Assignment
Every line that contains "phase" must be located and copied from the data.

Stored data
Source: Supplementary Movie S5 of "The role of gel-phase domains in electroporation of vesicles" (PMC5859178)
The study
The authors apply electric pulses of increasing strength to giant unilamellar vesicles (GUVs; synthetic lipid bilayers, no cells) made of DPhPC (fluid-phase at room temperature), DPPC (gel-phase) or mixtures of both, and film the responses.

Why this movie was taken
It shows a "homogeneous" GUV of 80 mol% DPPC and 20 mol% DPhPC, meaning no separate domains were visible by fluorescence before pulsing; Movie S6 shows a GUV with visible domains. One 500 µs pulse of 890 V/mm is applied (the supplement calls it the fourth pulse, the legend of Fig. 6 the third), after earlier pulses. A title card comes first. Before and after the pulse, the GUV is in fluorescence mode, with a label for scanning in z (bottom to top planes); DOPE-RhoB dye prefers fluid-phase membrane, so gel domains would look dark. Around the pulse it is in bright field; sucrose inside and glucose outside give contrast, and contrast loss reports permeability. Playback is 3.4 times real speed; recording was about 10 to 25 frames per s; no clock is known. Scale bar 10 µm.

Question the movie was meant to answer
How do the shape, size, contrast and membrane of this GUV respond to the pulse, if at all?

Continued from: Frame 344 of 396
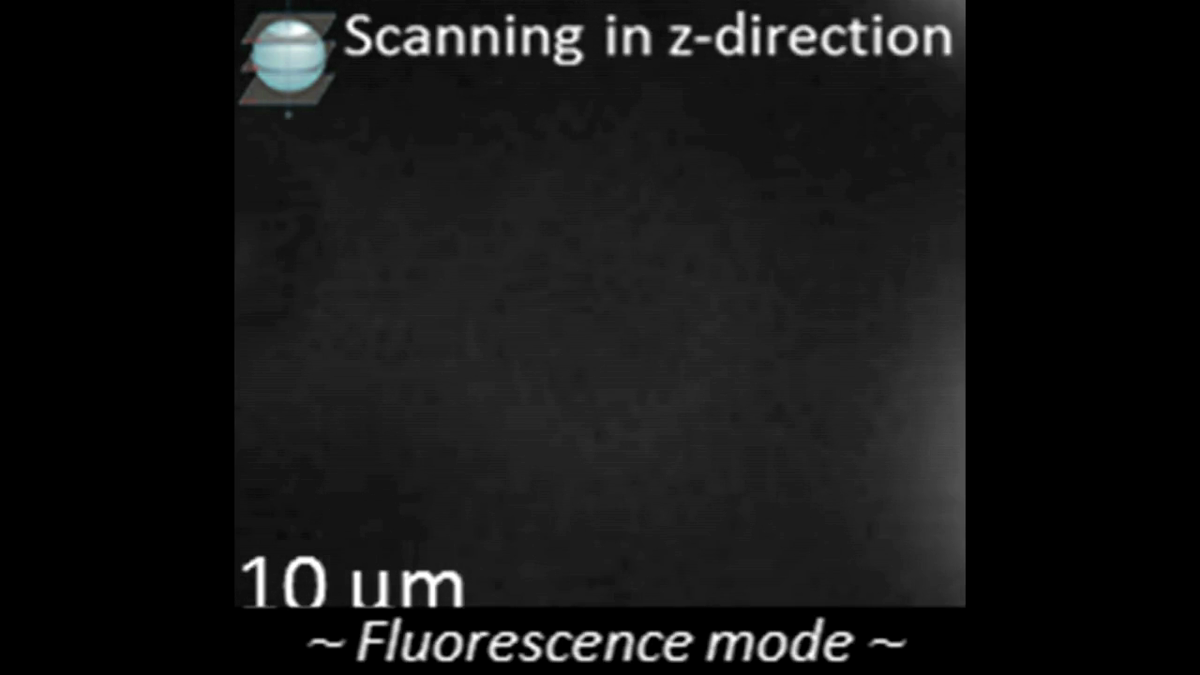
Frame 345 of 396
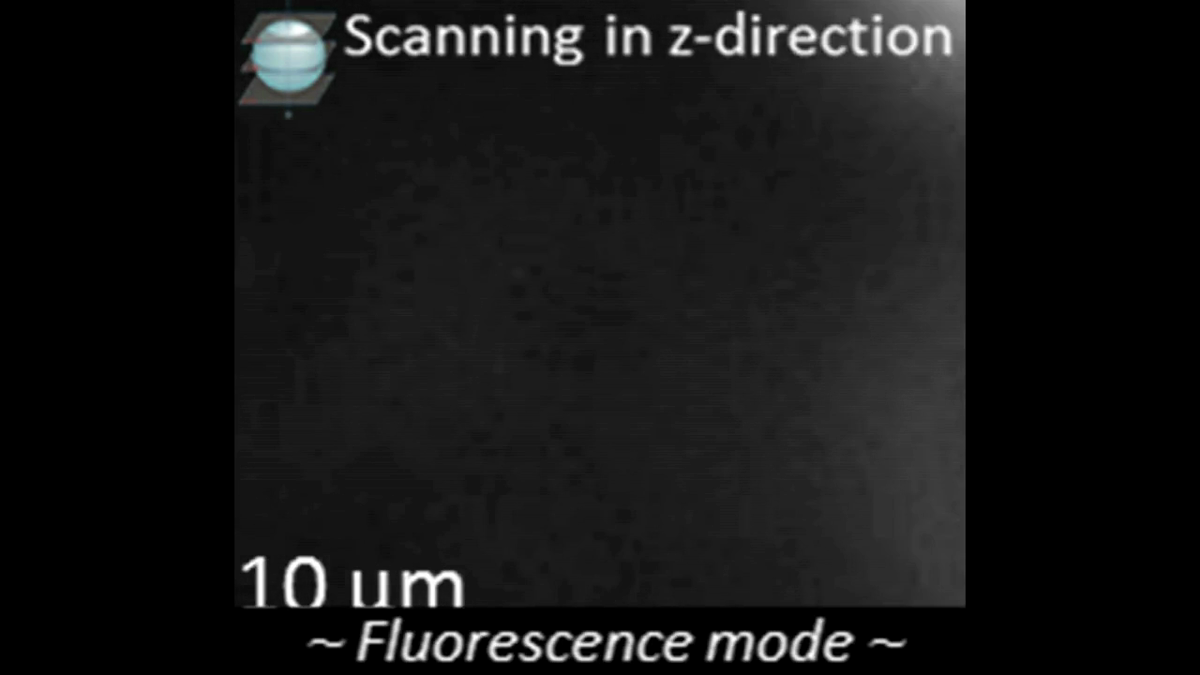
The vesicle shows no change that can be attributed to its membrane, because no part of the shell is in focus. The focal plane still lies beyond the cap, and only diffuse DOPE-RhoB light remains. In this single step the haze where the vesicle lay becomes slightly weaker, while the glow of out-of-view neighbours spreads in from the side and corner. Such a shared, abrupt redistribution fits another jump in focus better than lipid moving or the shell breaking up. The fine dark mottling is compression noise in a dim image, not gel domains.

The scan so far has run from the folded flanks to one nearly round cap, so the opposite cap has not been examined since the pulse. If the focus now returns from that side, it would test my idea that both vertical caps, where induced voltage should be near zero, escaped the creasing. A creased second cap would instead suggest that buckling spread beyond the porated poles.

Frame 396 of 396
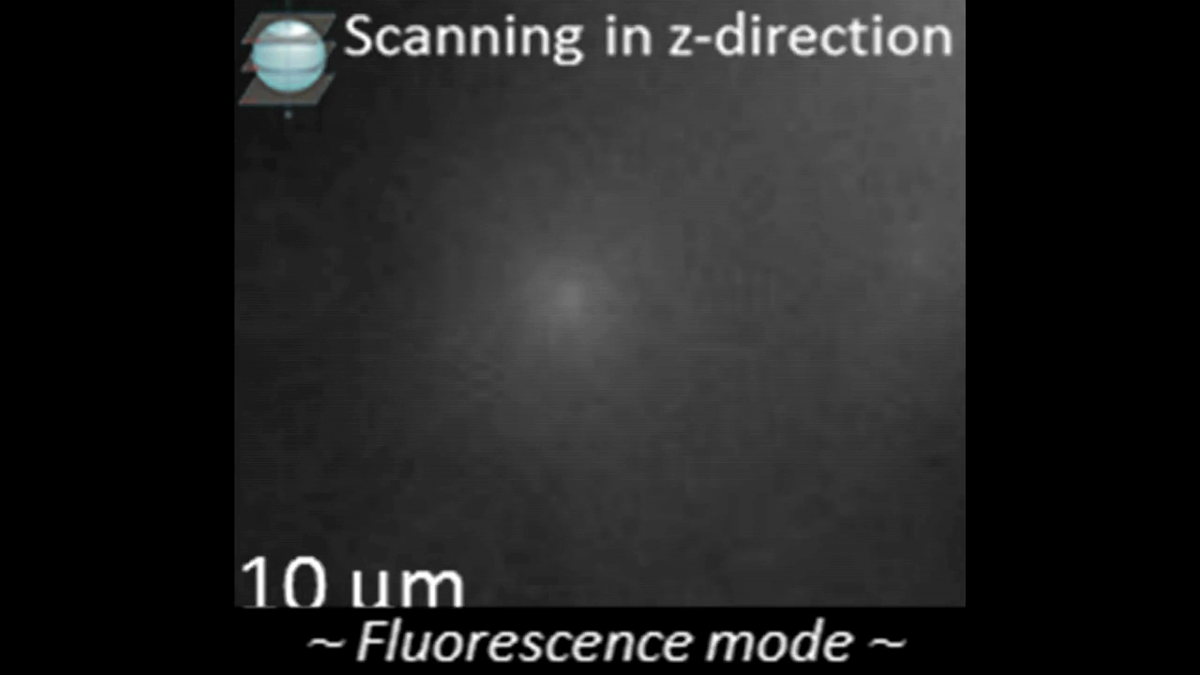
The pulsed shell keeps its folds on the electrode-facing flanks, and this scan, which crosses the whole vesicle, finds both vertical caps largely spared. The focus first returns through the cap already examined: the same neighbour sharpens beside it, a soft spot opens into a ring, and the notch reappears by about 18 µm across. Deeper in, one flank shows several small creases with a shallower step opposite, then the long facet, the narrower notch and finally a smooth, straight facet. Beyond the equator the facet fades, and by about 17 µm across the ring is nearly round. It shrinks through about 11 µm to one soft spot, the second cap. That supports buckling driven by poration at the field-facing poles, although blur near the caps could hide shallow creases.

DOPE-RhoB stays continuous, with no resolved hole or dark gel patch. Small dyed particles outside are not visibly shed.

Overall, the pulse opened the poles, lost the sugar contrast, and left a smaller cross-section with wrinkles lasting more than a minute, probably because stiff gel lipid prevents rounding. Whether nanometre-scale pores remain open cannot be told.

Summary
The vesicle is a closed bilayer of mostly gel-forming DPPC, with no proteins or cytoskeleton. Before the pulse it was round, about 13 µm in radius, with continuous DOPE-RhoB and no resolved domains in the planes scanned (frames 42–115). It held its sugar contrast in bright field (117–158). At frame 159 the pulse opened both field-facing poles, over about 5 µm on the negative-electrode side and 2 µm on the positive side, and left the shell about 3% longer along the field. By frame 211 the gap toward the positive electrode had closed optically, while the opposite pole stayed flattened. By frame 246 the interior nearly matched the bath and the shell had narrowed along the field axis to about 22 µm. After an unseen minute it carried two persistent wrinkles (261–289). Fluorescence showed folded membrane without a resolved hole, and both caps nearly round (291–396). Probably field-induced voltage opened pores, fluid and sugars exchanged, and stiff gel lipid crumpled rather than rounding up. No clock is available, so times are frame numbers.

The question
The movie answers clearly for shape and contrast, and partly for size and membrane. The round shell stretched slightly, then became flattened and wrinkled and did not recover (158, 159, 211, 246, 261–291). Its width fell from about 26 µm to 20–24 µm, depending on direction, but height was not measured, so volume loss is uncertain. Sugar contrast held before the pulse, remained just after it and was nearly gone by 246, showing lasting permeability. The membrane opened at both poles (159), then appeared continuous but folded, without resolved dark domains (291–396). The movie cannot show whether small pores persisted, and one vesicle with earlier pulses and no unpulsed control cannot establish composition as the cause. In the study's companion movies, a pure DPPC vesicle also lost contrast slowly and stayed flattened on one side, while a fluid DPhPC vesicle shrank but stayed round. Those fit a gel effect, though the pulses differed.

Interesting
First, the two poles responded unequally: the negative-electrode side opened more widely and stayed flat. Without a resting potential, similar voltages are expected. The companion DPPC vesicle also recovered its rim more slowly on the negative side (Movie S2), so polarity may matter as well as chance damage or local packing. I am fairly sure of the asymmetry, not its cause. Reversing polarity on fresh vesicles would test this. Visible pores are themselves notable, because gel lipids have been reported to prevent them through high surface viscosity (PMC6544639).

Second, sugars kept mixing after resolved gaps had closed, probably through smaller pores or cracks. In other work, some charged fluid vesicles also lose contrast after their visible pores reseal (PMC8188222), so gel is not the only route to lasting leaks. I am moderately confident, since openings out of plane could be missed. Adding differently sized fluorescent dextrans at set delays would estimate pore size and lifetime.

Third, the late wrinkles lie obliquely to the original field axis, but a neighbour appears to have turned by about 45° around the vesicle in the same sense, and the flattened axis by 45 to 55°. The shell and its surroundings therefore probably turned together during the unseen minute, which keeps the wrinkles at the porated poles and supports my claim that the caps were spared. I am fairly confident, though the neighbour's identity is inferred and the turn was not filmed. Continuous confocal imaging with a membrane landmark would decide; heating above the gel transition would test whether gel locks the folds.

Solved problem
Source: Supplementary Movie S5 of "The role of gel-phase domains in electroporation of vesicles" (PMC5859178)
The authors apply electric pulses of increasing strength to giant unilamellar vesicles (GUVs; synthetic lipid bilayers, no cells) made of DPhPC (fluid-phase at room temperature), DPPC (gel-phase) or mixtures of both, and film the responses.
It shows a "homogeneous" GUV of 80 mol% DPPC and 20 mol% DPhPC, meaning no separate domains were visible by fluorescence before pulsing; Movie S6 shows a GUV with visible domains. One 500 µs pulse of 890 V/mm is applied (the supplement calls it the fourth pulse, the legend of Fig. 6 the third), after earlier pulses. A title card comes first. Before and after the pulse, the GUV is in fluorescence mode, with a label for scanning in z (bottom to top planes); DOPE-RhoB dye prefers fluid-phase membrane, so gel domains would look dark. Around the pulse it is in bright field; sucrose inside and glucose outside give contrast, and contrast loss reports permeability. Playback is 3.4 times real speed; recording was about 10 to 25 frames per s; no clock is known. Scale bar 10 µm.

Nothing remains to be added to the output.